- English: "Planting rice is not a joke"
- Language: Tagalog
- Dedication: Farmers

= Magtanim ay 'Di Biro =

Filipino folk song

Magtanim ay 'Di Biro ((Note: lit. '"Planting rice is not a joke"') and known in its English title as Planting Rice) is a popular Tagalog folk song composed by Felipe de León.
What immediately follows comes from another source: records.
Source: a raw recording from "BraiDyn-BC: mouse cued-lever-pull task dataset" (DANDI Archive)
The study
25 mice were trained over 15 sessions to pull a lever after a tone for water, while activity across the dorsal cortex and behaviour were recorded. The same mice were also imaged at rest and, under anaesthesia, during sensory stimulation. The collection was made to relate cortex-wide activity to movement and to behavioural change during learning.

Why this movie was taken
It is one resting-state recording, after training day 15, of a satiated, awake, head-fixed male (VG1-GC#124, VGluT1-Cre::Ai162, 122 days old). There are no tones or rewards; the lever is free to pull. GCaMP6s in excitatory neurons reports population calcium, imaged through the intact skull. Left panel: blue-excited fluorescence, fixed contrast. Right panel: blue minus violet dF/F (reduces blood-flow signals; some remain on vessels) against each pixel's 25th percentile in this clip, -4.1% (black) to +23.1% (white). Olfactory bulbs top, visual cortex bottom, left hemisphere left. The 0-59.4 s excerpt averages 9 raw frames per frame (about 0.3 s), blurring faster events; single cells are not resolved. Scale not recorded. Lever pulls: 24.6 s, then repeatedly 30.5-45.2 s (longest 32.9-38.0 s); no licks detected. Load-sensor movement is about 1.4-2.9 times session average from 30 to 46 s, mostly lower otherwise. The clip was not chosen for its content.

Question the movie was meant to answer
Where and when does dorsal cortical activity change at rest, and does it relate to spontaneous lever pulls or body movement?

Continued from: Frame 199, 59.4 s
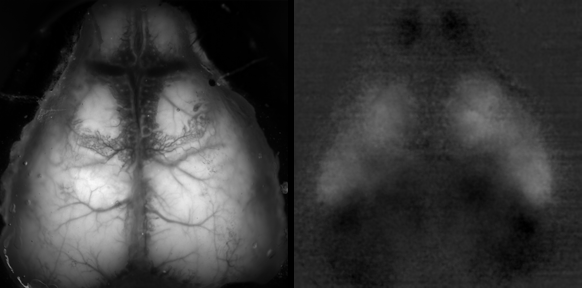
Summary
Excitatory neurons across dorsal cortex are linked by thalamic loops, long-range axons and the corpus callosum; here their GCaMP6s signal moved mostly in mirror-image regional patterns that changed within about a second. From 0 to 21 s, brief frontal-lateral sensorimotor events (2.7, 3.9, 14.7 s) were interspersed with medial-posterior patterns and a deep lull. A broad activation at 21.9-22.2 s collapsed within a second. Parietal activity rose from 23.7 s, before the 24.6 s pull, and visual activity peaked just after it. During the 30.5-45.2 s bout, parietal-somatosensory cortex was persistently active at about 16%, strongest at 33.0 s and again on the right at 37.8 s, while medial frontal cortex stayed near 5% and anterolateral frontal cortex near reference. After pulling, somatosensory activity halved by 46.8 s and visual activity lingered. A visual peak at 50.7 s and broad activation at 53.1-53.4 s followed without pulls. By 59.4 s, frontal-to-lateral arcs were active while posterior areas and bulbs were low. Sensory feedback, arousal and spontaneous thalamocortical drive are plausible causes.

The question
The movie answers where and when clearly at regional scale, but the link to behaviour only partly. Sustained parietal-somatosensory activity accompanied the movement-rich pulling bout and faded after it. Outside the bout, though, parietal, frontal and visual signals did not follow the load sensor (correlations about zero or slightly negative): the broad activations at 21.9 and 53.4 s came at about 0.4 of average movement, and the 50.7 s visual peak at 0.1. This may reflect the narrow range of movement here, since parietal activity did follow the load sensor in three other recordings from this dataset. The bulbs followed it even outside the bout. One isolated pull and one bout cannot establish timing or cause, and pulling overlaps with body movement. Averaging, slow GCaMP6s and residual blood signal limit the order of events; a field-wide correction step at 16.8 s makes small levels before and after it hard to compare. Unmeasured whisking, sniffing and pupil-linked arousal remain alternatives.

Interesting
1. Frontal motor areas rise only a few percent during pulling, while parietal cortex rises about 16%. Training is unlikely to be the reason: the same mouse at rest on training day 1 showed the same contrast (about 13% parietal, 3% or less frontal), whereas in another mouse frontal cortex rose as much as parietal cortex. Posture, sparse frontal firing or the optics of this skull may matter. I am fairly sure of the pattern, unsure of the cause. Pull-aligned averages across sessions and mice, cellular imaging and frontal silencing would test it.

2. Broad activations end in an order. Frontal cortex falls first both times, but near 22.5 s the retrosplenial strips fall with it and somatosensory cortex last, whereas from 53.4 s the retreat runs from frontal through retrosplenial to visual and parietal cortex. Sequential loss of excitation or thalamic drive could do this. Confidence is low to moderate, with two examples and steps near the time resolution. Full-rate phase maps, more events and a calcium-insensitive fluorophore control would help.

3. The bulbs are sometimes active as cortex falls (26.1, 54.9 s), and drop below reference during several frontal-lateral events (2.7, 3.9, 14.7, 59.4 s), yet rise with cortex at 31.2 s. They follow the load sensor here and in the three other recordings, as expected if sniffing accompanies movement. I am moderately sure of the relation, but not of sniffing. Recording respiration and pupil under controlled odour would test this.

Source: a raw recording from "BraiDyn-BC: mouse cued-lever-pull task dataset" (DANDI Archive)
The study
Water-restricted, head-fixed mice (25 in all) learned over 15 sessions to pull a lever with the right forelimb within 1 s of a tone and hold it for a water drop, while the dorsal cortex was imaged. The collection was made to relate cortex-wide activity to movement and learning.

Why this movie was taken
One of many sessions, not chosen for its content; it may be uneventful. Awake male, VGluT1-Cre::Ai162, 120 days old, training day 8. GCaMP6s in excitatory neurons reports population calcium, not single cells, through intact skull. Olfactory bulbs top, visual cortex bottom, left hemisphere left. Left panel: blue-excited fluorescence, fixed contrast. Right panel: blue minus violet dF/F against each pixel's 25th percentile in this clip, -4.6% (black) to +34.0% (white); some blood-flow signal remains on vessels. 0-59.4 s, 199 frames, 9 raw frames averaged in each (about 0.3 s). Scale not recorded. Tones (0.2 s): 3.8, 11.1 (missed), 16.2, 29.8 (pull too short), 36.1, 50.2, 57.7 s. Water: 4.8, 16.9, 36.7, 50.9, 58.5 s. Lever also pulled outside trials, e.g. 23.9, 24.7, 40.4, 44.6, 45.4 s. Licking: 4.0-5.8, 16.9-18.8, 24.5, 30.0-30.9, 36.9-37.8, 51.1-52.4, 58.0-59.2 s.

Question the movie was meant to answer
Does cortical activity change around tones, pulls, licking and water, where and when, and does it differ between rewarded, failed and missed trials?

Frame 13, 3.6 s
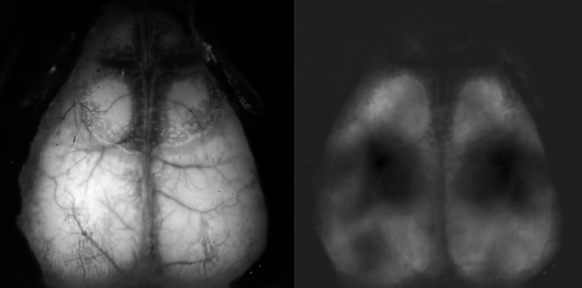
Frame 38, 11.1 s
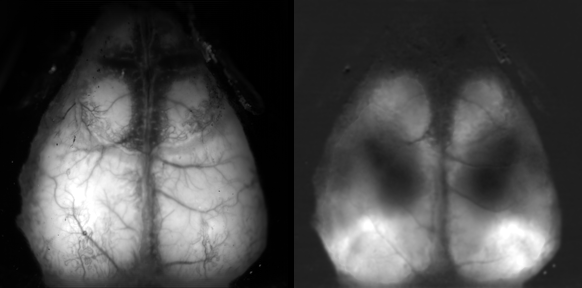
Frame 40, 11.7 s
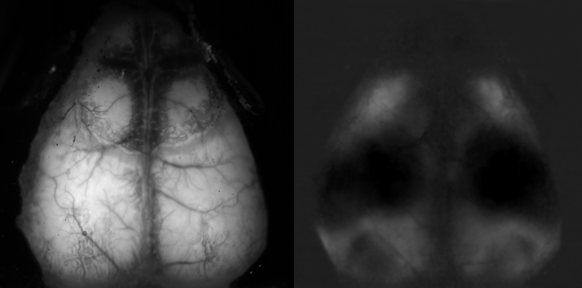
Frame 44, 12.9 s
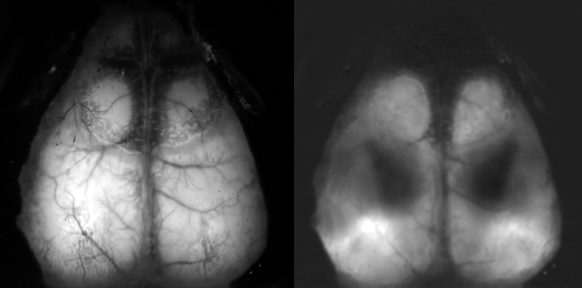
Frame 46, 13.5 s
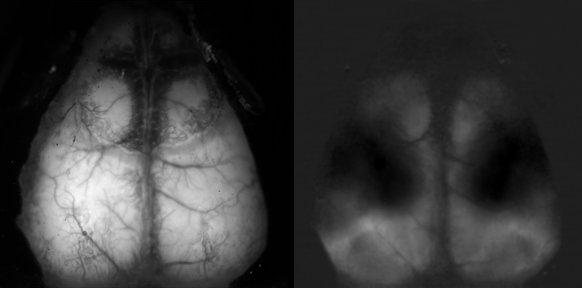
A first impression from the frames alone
The missed tone is the only one that landed on the peak of a cortex-wide burst, inside a burst train. Seen: bursts follow one another at 9.9, 11.1, 12.9 and 14.1 s, with a near-global low at 12.0 s, and the missed tone coincides with the 11.1 s peak (visual cortex above 30%). The answered tones at 3.8, 29.8 and 50.2 s came about 0.8-1.3 s after a burst peak, and those at 16.2, 36.1 and 57.7 s came with no burst. The earlier conclusion that pre-tone state did not predict outcome compared the patterns but not burst phase. Known: sensory detection in mice can depend on ongoing synchronous cortical state. Inference: a tone arriving at the burst peak, or inside a sustained train of low-arousal synchrony, may fail to recruit the movement network. One miss cannot establish this.

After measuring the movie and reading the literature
One missed tone fell on a cortical burst
The only tone this mouse ignored (1 of 7) sounded during a strong burst in its visual and frontal cortex, but one miss is about what chance allows, and 8 of 11 misses in another mouse came without strong activity.

The test that would decide the claim, hits against misses within one engaged animal by burst phase, cannot be run: this clip has one miss, and none of the five other movies holds both misses and rewarded tones.

What is seen is sound. When still, this mouse shows brief bilateral bursts, largest in visual cortex and extending to retrosplenial and frontal cortex, while the central limb zone stays low. The missed tone at 11.1 s coincides with a 28% peak. It is 1 of 1 missed and 0 of 6 pulled tones on a burst at thresholds from 10 to 20%. The burst began before the tone: the previous frame was 20%. Uncorrected blue fluorescence rises 22%, shifts are at most 0.25 px, and no frames repeat. Averaging nine raw frames blurs timing by up to 0.3 s but could not create it.

The contrast with answered tones is softer than first described. The rewarded 3.8 s tone came 0.2 s after an 18% frame. The rewarded 16.2 s tone followed three bursts in 5 s, the missed tone only one, which counts against the burst-train idea. The 12.0 s low covers just 55% of cortex pixels.

Whether burst phase matters is untested. Bursts fill 18.5% of the still time in which tones are given, because pulls delay tones. Matched to such moments, 76% of runs of seven tones would place at least one on a burst, and the missed one alone 5%. In the other mouse, largely disengaged, 3 of 11 misses fell on high activity against 2 expected (p=0.28); 8 did not. In favour, 0 of 20 rewarded tones in six movies were on a burst frame, and the pooled p is 0.007; but 11 of 12 misses come from one mouse, and one frame earlier p is 0.23. Stillness is not sufficient, since three equally still tones drew pulls. The quiet limb zone after the miss merely reflects the absent pull.

I favour chance timing, perhaps within a low-engagement spell (inference).

The source paper reports response rates and pull-aligned activity; the passages read contain no pre-cue hit/miss neural comparison. The idea is in print: Jacobs and colleagues found stronger global 3-6 Hz power before misses, and a preprint, abstract only, states that the phase of a spontaneous cortical mode at the cue predicts lever pulling in mice. What remains here is one illustrative trial.

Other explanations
1. Burst phase itself blocks the response (about 10%). For: 1 of 1 miss and 0 of 20 rewarded tones on a burst frame. Against: one within-animal miss; 8 of 11 misses elsewhere off-burst; 3.8 s rewarded 0.2 s after an 18% frame. That pull was the slowest (0.8 s, others 0.3-0.6 s), which is compatible with slowing but is one trial.

2. Membership of a burst train (about 7%). Tested by counting bursts in the 5 s before each tone: miss 1; rewarded 2, 3, 0, 1, 0; too short 2. This came out against it. Only if later bursts are counted (4 within +/-5 s) does the miss stand out, and these follow the missed pull.

3. Tone-evoked peak (about 3%). Against: rise already present in the previous frame; pulled tones evoke almost no visual rise within 0.3 s. It could add to frame 38.

4. Abnormal discharges of GCaMP mice (about 3%). For: large amplitude. Against: width 0.25-0.86 s at half height and the source paper reports none; but 0.3 s averaging and GCaMP6s decay broaden anything shorter, so untested here.

5. Motion, blood flow, averaging or display (<2%). Averaging nine raw frames can blur and shift a peak by up to 0.3 s but cannot create a 22% rise in uncorrected blue signal. The 25th-percentile baseline shifts levels, not order. The one-minute excerpt is why only one miss is available.

6. Absent limb activity after the miss (-2.8 to -4.5% against about +5 to +14% after pulled tones) only reflects the absent pull.

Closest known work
Nearest: PMC13738511 (bioRxiv; opened, abstract only) and its arXiv twin PMC13746218 (opened, abstract only). In mice, the phase of a spontaneous rotational mode, identified at rest, at a randomly timed cue predicts whether the lever is pulled. Same: spontaneous cortical phase at cue against lever response. Differs: a fitted rotational mode rather than visual burst peaks. That it uses this dataset is my inference.

PMC7758730 (Jacobs 2020; passages read): wide-field imaging; stronger global 3-6 Hz power before misses than choices in visual tasks; engagement-related desynchronisation in an auditory task too; baseline fluorescence slightly lower before choices. Differs: power over a pre-stimulus period, not 1-2 s bursts or tone phase.

PMC10241512 (passages read): facial movement and pupil predict not responding; cortical state predicts accuracy after errors. No burst phase.

PMC5604087 (abstract in search only): epileptiform events in GCaMP6 lines; bears on rival 4.

Left as new: only a single-trial example with slow visual-frontal bursts; no new rule.

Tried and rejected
Tone-evoked origin of the peak (rise in the previous frame). Motion, saturation, duplicate frames, subtraction artefact. Stillness alone as cause (three equally still tones drew pulls). Burst-train membership (the rewarded 16.2 s tone followed three bursts, the missed tone one). Pooled Fisher test as evidence (animals mixed; threshold and frame chosen afterwards). Limb-zone silence as evidence of failed recruitment (circular). Not possible here: 3-6 Hz power at 0.3 s per frame, pupil, within-mouse hit/miss statistics. ROIs were drawn by eye, not atlas-registered; the limb zone is approximate.

The song tells of the struggles of farmers, how one must twist and bend to plant rice in the muddy paddies all day, with no chance to sit nor stand.

==Lyrics==

Magtanim ay 'di biro

Maghapong nakayuko

'Di naman makatayo

'Di naman makaupo

Braso ko'y namamanhid

Baywang ko'y nangangawit

Binti ko'y namimitig

Sa pagkababad sa tubig

Sa umagang paggising

Ang lahat iisipin

Kung saan may patanim

May masarap na pagkain

Braso ko'y namamanhid

Baywang ko'y nangangawit

Binti ko'y namimitig

Sa pagkababad sa tubig

Halina, halina, mga kaliyag

Tayo'y magsipag-unat-unat

Magpanibago tayo ng lakas

Para sa araw ng bukas

Para sa araw ng bukas

== In popular culture ==
The song was first recorded in mixed Tagalog and English by Katy de la Cruz in the United States in the 1920s. A Chinese version with the title Planting Rice was released in 1962 as part of Rebecca Pan's album Oriental Pearls. The version also included Tagalog and English lyrics.